Cerca de 7 mil pessoas estiveram no Ginásio do Gigantinho para ouvir Lula. Muitos participantes, contudo, não esperaram o presidente terminar o discurso e deixaram o ginásio. Representantes do MST, uma das entidades promotoras do evento, nem sequer compareceram ao Gigantinho para ouvi-lo. Os sem-terra e representantes de partidos como PSTU optaram por boicotar a “festa” do presidente. Em conversas reservadas, muitos “radicais” observaram que o Lula que subiu no palco do ginásio é agora aliado do senador Fernando Collor (PTB-AL) no Congresso.

SEM BRILHO

Lula participou da primeira edição do Fórum em 2001, quando ainda não estava no poder. Como presidente, esteve nas edições de 2003 e 2005 em Porto Alegre e na do ano passado, em Belém. Com mais de 80% de aprovação nas pesquisas, o presidente reencontrou um Fórum Social Mundial sem o brilho de antes.
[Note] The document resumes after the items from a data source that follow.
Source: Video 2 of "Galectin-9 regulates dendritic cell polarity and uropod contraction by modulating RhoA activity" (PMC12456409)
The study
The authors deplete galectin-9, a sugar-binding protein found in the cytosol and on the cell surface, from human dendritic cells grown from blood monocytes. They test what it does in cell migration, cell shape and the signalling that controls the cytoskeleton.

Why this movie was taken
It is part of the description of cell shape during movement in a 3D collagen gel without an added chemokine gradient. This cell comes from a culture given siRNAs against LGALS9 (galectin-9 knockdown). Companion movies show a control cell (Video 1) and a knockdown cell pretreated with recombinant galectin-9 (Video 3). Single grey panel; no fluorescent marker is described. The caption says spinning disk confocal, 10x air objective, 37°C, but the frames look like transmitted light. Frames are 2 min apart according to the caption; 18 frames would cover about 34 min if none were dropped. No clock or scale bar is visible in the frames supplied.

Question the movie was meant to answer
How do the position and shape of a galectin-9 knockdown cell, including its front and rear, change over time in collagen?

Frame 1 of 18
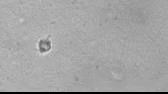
A human monocyte-derived dendritic cell sits in a 3D collagen gel after siRNA depletion of galectin-9. From other work, dendritic cells cross such gels in a largely amoeboid way: actin polymerisation pushes protrusions into gaps between fibres at the front, while RhoA-driven myosin II contraction squeezes the cortex and pulls in the rear, with little need for integrin grip. Moving forward depends on keeping these two activities at opposite ends. Galectin-9 binds glycans on surface proteins and also acts in the cytosol, so its loss could disturb the signals that divide protrusion from contraction. With no added chemokine gradient, any polarity has to arise from the cell itself or from local differences in the matrix.

At this moment the cell is compact and shows no clear front or rear. Its body is nearly round and slightly angular, and one short, thin process reaches into the gel from one side. That process could be an exploratory protrusion or the remnant of a retracting tail; a single frame cannot tell. The rounding probably reflects cortical tension exceeding protrusion, but it is not evidence of a knockdown effect, since the companion control cell also gathers into a compact, though more lobed, body between steps. Contrast comes from refraction, so actin, myosin and the collagen fibres are not resolved.

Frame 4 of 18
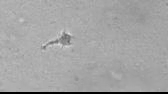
The dendritic cell has polarised and moved off, but its rear has not followed. The body travels nearly two of its own diameters in about 6 min, while the tail tip stays where the back of the cell first lay, so much of this movement is stretching. The body's steps shorten as the tail lengthens, perhaps because the tether resists, though the front could also be pushing less.

The tail begins as a thick knob, becomes beaded with a swelling near the body, then thins into a strand, suggesting that cytoplasm is moving forward while the tip stays held. Short projections now surround the body, without one dominant leading protrusion. The thin process seen at the start was not the tail, which formed on the other side.

The tip may be held by adhesion or caught between fibres, with too little RhoA–myosin II contraction to free it. Galectin-9 loss could weaken that contraction, but a brief tether alone does not show a retraction defect.

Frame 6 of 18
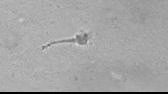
The dendritic cell keeps driving its body forward without recovering its rear. In about 4 min the body advances nearly one and a half of its diameters while the tail tip barely moves, so the tail roughly doubles in length. The front can clearly pull or push the body through the gel with the rear still held. The two steps are similar in size, which weakens my earlier suggestion that tether resistance was slowing the cell.

The tail becomes a thin, fairly even strand, with small swellings remaining near its end. It narrows only slightly as it lengthens, and its summed darkness rises by more than half, so the body is probably paying out membrane and cytoplasm into it rather than draining it forward. Its gentle curve suggests that surrounding fibres support it or that it is not under strong tension. The body meanwhile changes from a blunt wedge to a lobed shape, so protrusion stays active.

About 10 min in, the retraction lag is harder to call brief, fitting weak rear contractility, but a firmly trapped tip would look alike.

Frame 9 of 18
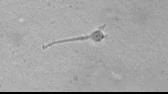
The dendritic cell still advances by lengthening rather than by recovering its rear. Its body moves about one and a third diameters in about 6 min, while the tail tip stays put and the tail grows by nearly half. Progress is slower than before and uneven: the body gains little while its front is ragged and many-lobed, then moves about twice as far per step once it becomes smoother. The pause therefore probably reflects competing protrusions rather than the tether alone.

The tail loses much of its curve as the body pulls away, suggesting it is now under more tension, although a bend near the tip persists, perhaps where fibres hold it. It lengthens without clear thinning. Its summed darkness still rises, by about a fifth, but less than its length does, so the body probably keeps feeding in some membrane and cytoplasm while the tail's existing contents are spread more sparsely.

The body is now nearly round, with two slender processes diverging ahead, probably probing or gripping fibres. At about 16 min, protrusion and cortical rounding clearly persist without rear release, consistent with weak rear contractility or a trapped tip.

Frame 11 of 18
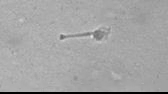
The dendritic cell finally frees its rear, and the tail recoils while the body stays almost in place. During the first 2 min the tip barely moves, but the tail thickens at the bend next to it, leaving a thin end piece, as if material were already being pulled off the anchor. In the next 2 min the tip jumps about one and a half body diameters forward, the tail loses roughly a third of its length and its bend, and the end becomes a dark knob, probably cortex and cytoplasm bunching as it shortens. No remnant is visible at the old site, so the tip probably detached rather than snapped off.

A held tip letting go fits this abrupt release, driven by stored tension, myosin II contraction or both. Rear retraction is therefore delayed rather than absent, though weak contractility could still explain the delay.

The front meanwhile throws out a broad, ragged protrusion to one side, then redirects its processes ahead, with little net advance.

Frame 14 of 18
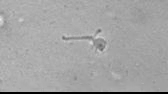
The dendritic cell shifts its body sideways instead of finishing its rear retraction. After the recoil, the tail tip moves less than about a quarter of a body diameter in 6 min and the tail keeps almost its full remaining length. The release was therefore partial: the jump probably spent stored tension, and the tip then caught again or contraction was too weak to continue. The knob at the tip shrinks, perhaps as its contents spread into the tail.

The body first draws back slightly and rounds up between two diverging tufts of protrusion, then moves sideways by almost a diameter, with little net forward progress. The process on the other side becomes a knob-ended branch rooted near the tail neck, so a former front structure now trails beside the rear. In other work, dendritic cells retract losing branches through microtubule-regulated RhoA contraction [PMC7265309]. The tail has stayed out through the whole interval, consistent with weak contractility or with fibres holding it, but the branch has trailed for only 2–4 min, too briefly to call its retraction defective. The new leading side is blunt with a small point, so repolarisation looks tentative.

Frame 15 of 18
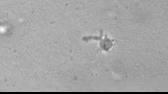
The dendritic cell lets go of its rear a second time, and now the body moves forward as well. In 2 min the tail tip jumps about one and a half body diameters while the body advances about half of one, so the tail loses over a third of its length. After the previous slow creep, this fits stick-slip retraction: the tip catches, then slips free. The tail thickens unevenly and its end swells, probably because cytoplasm and cortex bunch up faster than they drain into the body. Stored tension, myosin II contraction or both could drive this, so the rear can retract, but only intermittently.

The side branch loses its knob and swings more upright: its tip hardly moves while its root is carried forward, suggesting that fibres hold the tip. The rounded body puts out a short stub beside the branch and a small process ahead. It resumes roughly its earlier heading, so the sideways shift did not set a new course.

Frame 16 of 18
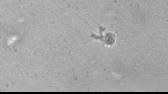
The dendritic cell keeps recovering its rear, more slowly than in the last jump but without stalling again. In 2 min the tail tip moves about three-quarters of a body diameter toward the body, and the tail loses roughly another quarter of its length. Shortening over two consecutive intervals suggests sustained myosin II contraction, so "only intermittently" undersold this phase, although a recoil damped by the gel would also slow like this. The tail stays thick but its summed darkness now falls at least as fast as its length, so its contents are probably draining into the body about as quickly as it shortens, unlike in the previous jump.

The body shifts a little under half a diameter, more toward the branch side than forward, and the short stub there is no longer distinct, perhaps absorbed as the body moved into it. The side branch persists and its tip spreads into a small fork, suggesting renewed actin-driven protrusion and weakening my view of it as a passive, held remnant. Branch and tail now join the body through a short common neck. With no clear process ahead, protrusion is still poorly separated from the rear, which could reflect galectin-9 loss but needs the control for comparison.

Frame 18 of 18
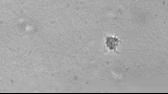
The dendritic cell completes its rear retraction, absorbing both trailing extensions within 4 min. The tail goes first: its tip covers more than a body diameter in 2 min, leaving one short hooked process whose end lies where the branch tip was, so this is probably the branch. The branch then disappears too, as the body moves about half a diameter away from that side. No remnant is visible, so withdrawal is likelier than breakage.

Myosin II contraction probably drives this, since recoil alone would not clear two extensions in turn. That weakens my idea of constantly weak contractility: delayed or poorly coordinated contraction, or stubborn trapping by fibres, fits better.

The body ends compact but ragged, with small processes mainly on the side away from the old branch, so protrusion is better separated from the rear, though no dominant front has formed. Over about 34 min the cell thus elongated, stalled and gathered itself in; linking that delay to galectin-9 loss needs the control and rescue cells.

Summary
Dendritic cells crossing collagen must couple actin-driven protrusion at the front to myosin II contraction at the rear, and this galectin-9-depleted cell separated the two in time. It began compact, with no clear front. By 6 min its body had moved off while the tail tip stayed behind. By 16 min the body was about four and a half of its own diameters away, with a tail of about four. Most of the body's net advance happened in this phase, so protrusion carried it forward without rear recovery.

The tip first came free between 18 and 20 min, but the tail stayed long until 26 min while the body shifted sideways and a former front process became a trailing branch. Between 26 and 34 min the tail shortened, thickened and was absorbed, followed by the branch. The cell ended compact. Catching and slipping of the tip, followed by sustained contraction, probably explains this sequence; neither myosin nor collagen was visible.

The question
The movie answers this clearly for one cell. It travelled about five and a half diameters net and changed from round (frame 1) to a body with a long tail (frames 4–9). It then retracted in steps (frames 11 and 15–16) and became compact again (frame 18). The front was changeable, alternating between lobes, ragged protrusions and paired processes without one lasting leader. The rear lagged about 18 min before its first clear release, but it could retract fully.

The companion cells also form tails, but shorter and briefer ones. The control cell's greatest length was about 60% of this cell's, and the cell given recombinant galectin-9 reached about 70%; in both, tails were recovered within several minutes. The control stayed more lobed and also travelled further if the movies share a scale. That fits slower rear recovery after galectin-9 loss, but with one cell per condition the movies do not show that it caused the lag. A trapped tip would look similar, and many cells per condition are needed.

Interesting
First, advance and rear recovery were largely out of phase: the body gained only about one and a third diameters net after 16 min. Contraction may be triggered late, perhaps by tension or tail length. I am confident of the timing, not the cause. Imaging a RhoA sensor with myosin light chain, then cutting tails by laser, would separate delayed activation from passive recoil.

Second, the tail thickened as it shortened, with a swollen end at 20 and 28 min. In both jumps its summed darkness fell less than its length, so cortex and cytoplasm may gather there faster than they drain into the body. I am moderately sure, since darkness here is only a rough guide to content. Membrane and cytosol markers with labelled actin could identify what gathers.

Third, a front process became a side branch, outlived several tail movements and was absorbed last. In mouse dendritic cells lacking the RhoA activator Lfc, competing branches fail to retract and cells elongate and entangle in complex surroundings [PMC7265309]. Here competing branches may delay commitment to one path, or fibres may hold the branch; I am unsure which. Fibre reflection imaging with microtubule labelling, and local ROCK inhibition, could distinguish them.

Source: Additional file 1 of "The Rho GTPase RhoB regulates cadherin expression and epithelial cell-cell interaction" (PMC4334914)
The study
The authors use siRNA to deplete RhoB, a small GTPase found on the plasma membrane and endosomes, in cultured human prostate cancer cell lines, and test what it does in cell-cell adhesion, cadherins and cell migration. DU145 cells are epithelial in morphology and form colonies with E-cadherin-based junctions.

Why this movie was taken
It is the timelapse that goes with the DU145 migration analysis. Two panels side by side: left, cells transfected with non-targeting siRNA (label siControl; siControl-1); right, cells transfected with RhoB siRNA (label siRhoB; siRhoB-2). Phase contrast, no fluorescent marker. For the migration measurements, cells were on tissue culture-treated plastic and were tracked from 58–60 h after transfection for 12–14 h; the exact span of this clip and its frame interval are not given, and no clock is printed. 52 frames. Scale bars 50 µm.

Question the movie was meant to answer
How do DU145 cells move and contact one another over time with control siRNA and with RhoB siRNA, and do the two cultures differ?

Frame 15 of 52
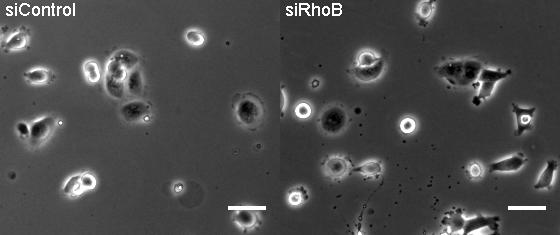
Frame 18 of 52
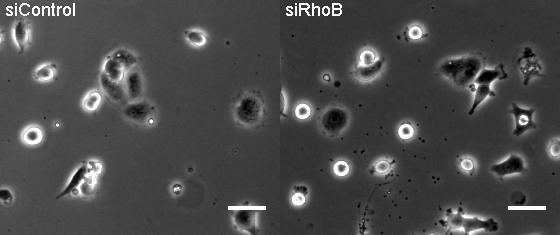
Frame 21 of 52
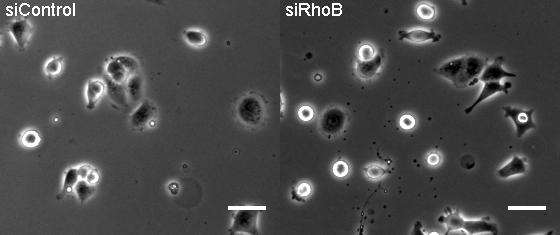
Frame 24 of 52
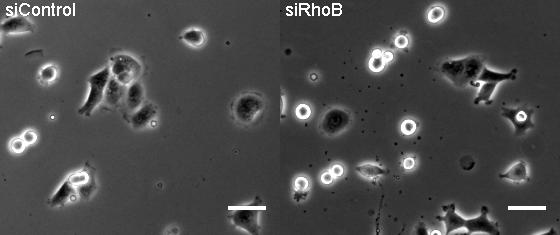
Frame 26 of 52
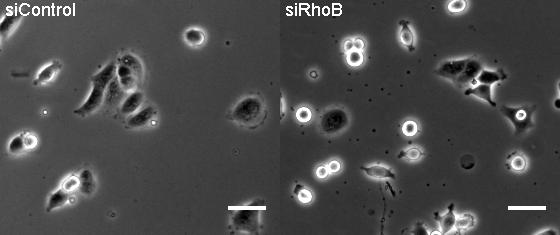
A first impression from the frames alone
Flat discoid cells round soon after being touched, and two divide about five frames later. Seen: the control disc is met by a small dark cell (14-15), is spherical by 17 and is two daughters by 22. The lower RhoB-depleted disc is met by a spindle-like cell (14-15), is spherical by 17 and is two cells by 22. The upper RhoB-depleted disc, flat for about 50 frames, is spherical by 52 as a round cell meets it. The untouched control disc at the far side stays flat. Against a simple trigger, the upper disc tolerated its angular neighbour from about frame 30, and the control disc began retracting before clear contact. Inference: these broad discs may be late-interphase cells, with contact timing coincidental or mechanically permissive. Mechanical input can promote mitotic entry in other epithelia.

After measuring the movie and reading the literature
Flat cells round for ordinary division near neighbours
Two isolated flat prostate cancer cells round up and divide and a third rounds up close to the time another cell meets them, but in two of these three the change starts before the named touch, so ordinary cell division with neighbours nearby explains it best, though too few cells were seen to prove that touch has no effect.

Whether contact causes these cells to round cannot be tested in this movie: there is one untouched disc, no cell-cycle marker and no controlled touch. What can be checked is the order of events.

Most animal cells on plastic retract their edges and become spheres before dividing. The first reader noted three flat DU145 cells rounding near the time another cell met them, while an untouched one stayed flat, and cautiously suggested coincidence or a mechanical nudge. The events are largely there. The control disc meets a dark body at frames 14-15, is a sphere at 16 and two cells at 22. The lower RhoB-depleted disc meets a neighbour at 12-15, is a sphere at 17 and two cells at 22, though it was already raised at frame 1. The upper RhoB-depleted disc is a sphere in the last frame. The far control disc stays flat.

Counting one overlooked flat cell in a pair, four of five flat cells round and three are seen to split. In none of the four is first change clearly preceded by a new touch. The control disc's lamella brightens from 19.8 +/- 1.6 to 32.6 at frame 12, with nothing within 16 px of its rim, and the visitor reaches it only at 14. The upper disc's dark body shrinks from 296 +/- 9 to 183 px by frame 50, before the round cell presses on it at 51. The lower disc's order is unresolved. The pair cell touches its partner from frame 1 and rounds only at 22-24. The delay to division, 4-8 frames in all four divisions timed, is simply time spent round.

Some evidence points the other way. All four cells had a neighbour touching by final collapse and the single untouched disc did not round. The upper disc had other neighbours from frame 29 on. The pair cell rounded just as its partner split. Help with the last step of rounding therefore remains possible.

Ordinary mitotic rounding with coincidental contact is the best account, about 85%, for these four cells only. Mitosis is inferred from paired daughters in three of the four. The paper uses the movie for migration and does not discuss this. Loss of adhesions in G2 before rounding is published, as is tension-driven mitotic entry in dense MDCK sheets. The 75-minute PC3 movie cannot test the idea. Nothing new is established, so interest is low.

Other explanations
1. Contact triggers mitotic entry (about 4%). For: 3 of 3 isolated discs that rounded met a cell near the time; 0 of 1 untouched rounded. Against: in the control disc nothing is within 16-20 px of the rim when its lamella changes; the latency from first contact ranges from negative to about 21 frames. The lower disc remains compatible, and the upper disc remains compatible if its earlier neighbours are counted.
2. Contact helps finish a rounding already under way (about 7%). For: the control disc is pulled into a triangle at 15 while abutted and is round at 16; the upper disc collapses fastest at 50-52 as the round cell arrives; the pair cell rounds while its partner splits. Against: no direct support, as no untouched disc rounds to give a comparison speed. Not excluded.
3. Retraction comes first and admits neighbours (1-2%). Compatible in order; the control visitor simply drifts past.
4. Non-mitotic rounding of a poorly attached cell, for the upper disc alone (about 2%; its fate is beyond the last frame). RhoB-depleted spindle cells round and respread repeatedly.
5. Image artefact: rejected. No splice or brightness jump, and shape changes are visible directly.

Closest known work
Nearest opened: PMC7617330. In dense MDCK sheets, stretch or higher tension on E-cadherin relieves a Wee1-dependent G2 delay and gives a burst of mitoses within about 1-2 h. Same: a mechanical input to the G2/M step. Differs: confluent sheet, imposed tension; low-density sheets gave no burst after release of space, and these cells are sparse. It cites Gudipaty et al. 2017 (stretch, Piezo1), which was not available.
PMC6122981 (opened): adhesions grow G1 to S and are dismantled in G2 before rounding, in HeLa and U2OS. Same: adhesion loss before rounding; differs: adhesion markers, no contact.
PMC10104879 (opened): mitotic cells weaken matrix adhesion and strengthen adhesion to neighbours; nothing on contact causing entry.
PMC10165398 (abstract only): partial adhesion loss makes interphase cells round. PMC9106588 (abstract only): CDK1-driven kindlin degradation.
Left as new: nothing established. One search for contact-preceded division found no such report, but this movie does not show it either.

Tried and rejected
Threshold segmentation lost the discs in many frames and was dropped. Patch tracking, radial lamella profiles and dark-body area replaced it; they register the visible roundings (brightness 57-70 at 16-17, dark area 0 at 52) and stay level or drift slightly darker in the untouched disc. A neighbour-distance count detects the known control contact at 14 but fails for the upper disc: it returns near-zero gap in 50 of 50 frames, including before any neighbour arrives, so it picks up the disc itself and was not used there. Control footprint area is unreliable at 5, 6 and 8 and contaminated by the visitor from 14. The upper disc's surrounding brightness includes neighbours' halos; its dark-body area may be slightly affected too, so shrinkage is secure from about 49-50 and only suggestive at 47-48.

Ainda assim, não perdeu a oportunidade de fazer campanha para os ministros Dilma Rousseff (Casa Civil) e Tarso Genro (Justiça) que disputam a Presidência e o governo do Rio Grande do Sul, respectivamente.

Um dos organizadores do Fórum, Oded Grajew, que já assessorou o presidente, avalia que o “grande pecado” do governo Lula foi o fato de não levar à frente a reforma política. Grajew não poupa nem mesmo os grupos que compõem o evento que se intitula como alternativa ao “capitalismo liberal”. “As organizações sociais não foram suficientemente fortes para promover a reforma política. Como Lula tinha prometido fazer a reforma, talvez elas tenham ficado acomodadas na promessa”, diz Grajew. “Não foram sábias para perceber as origens das coisas.” Grajew ressalta que as atenções da chamada esquerda foram diluídas em discussões menos relevantes.

NÚMEROS

Já o sociólogo Emir Sader observou que o Lula que voltou a Porto Alegre ontem dispõe de números importantes para apresentar, citando como exemplo o aumento do índice de empregados com carteira assinada e a recuperação econômica do País depois da crise financeira internacional. “O povo não pagou o preço da crise”, diz. Para o sociólogo, o governo melhorou com a saída do ministro da Fazenda, Antonio Palocci, em 2006. “O eixo do governo passou a ser a ministra Dilma.”

Em um dos poucos momentos de descontração, aliás, Lula chamou a ministra de “Dilminha”, lembrando da presença dela na Conferência do Clima, em Copenhague, em dezembro. A plateia presente reagiu positivamente, gritando o nome da pré-candidata do PT à Presidência. Um grupo chegou a adaptar um jingle de campanha de Lula: “Olê, olé, olá, Dilma, Dilma.”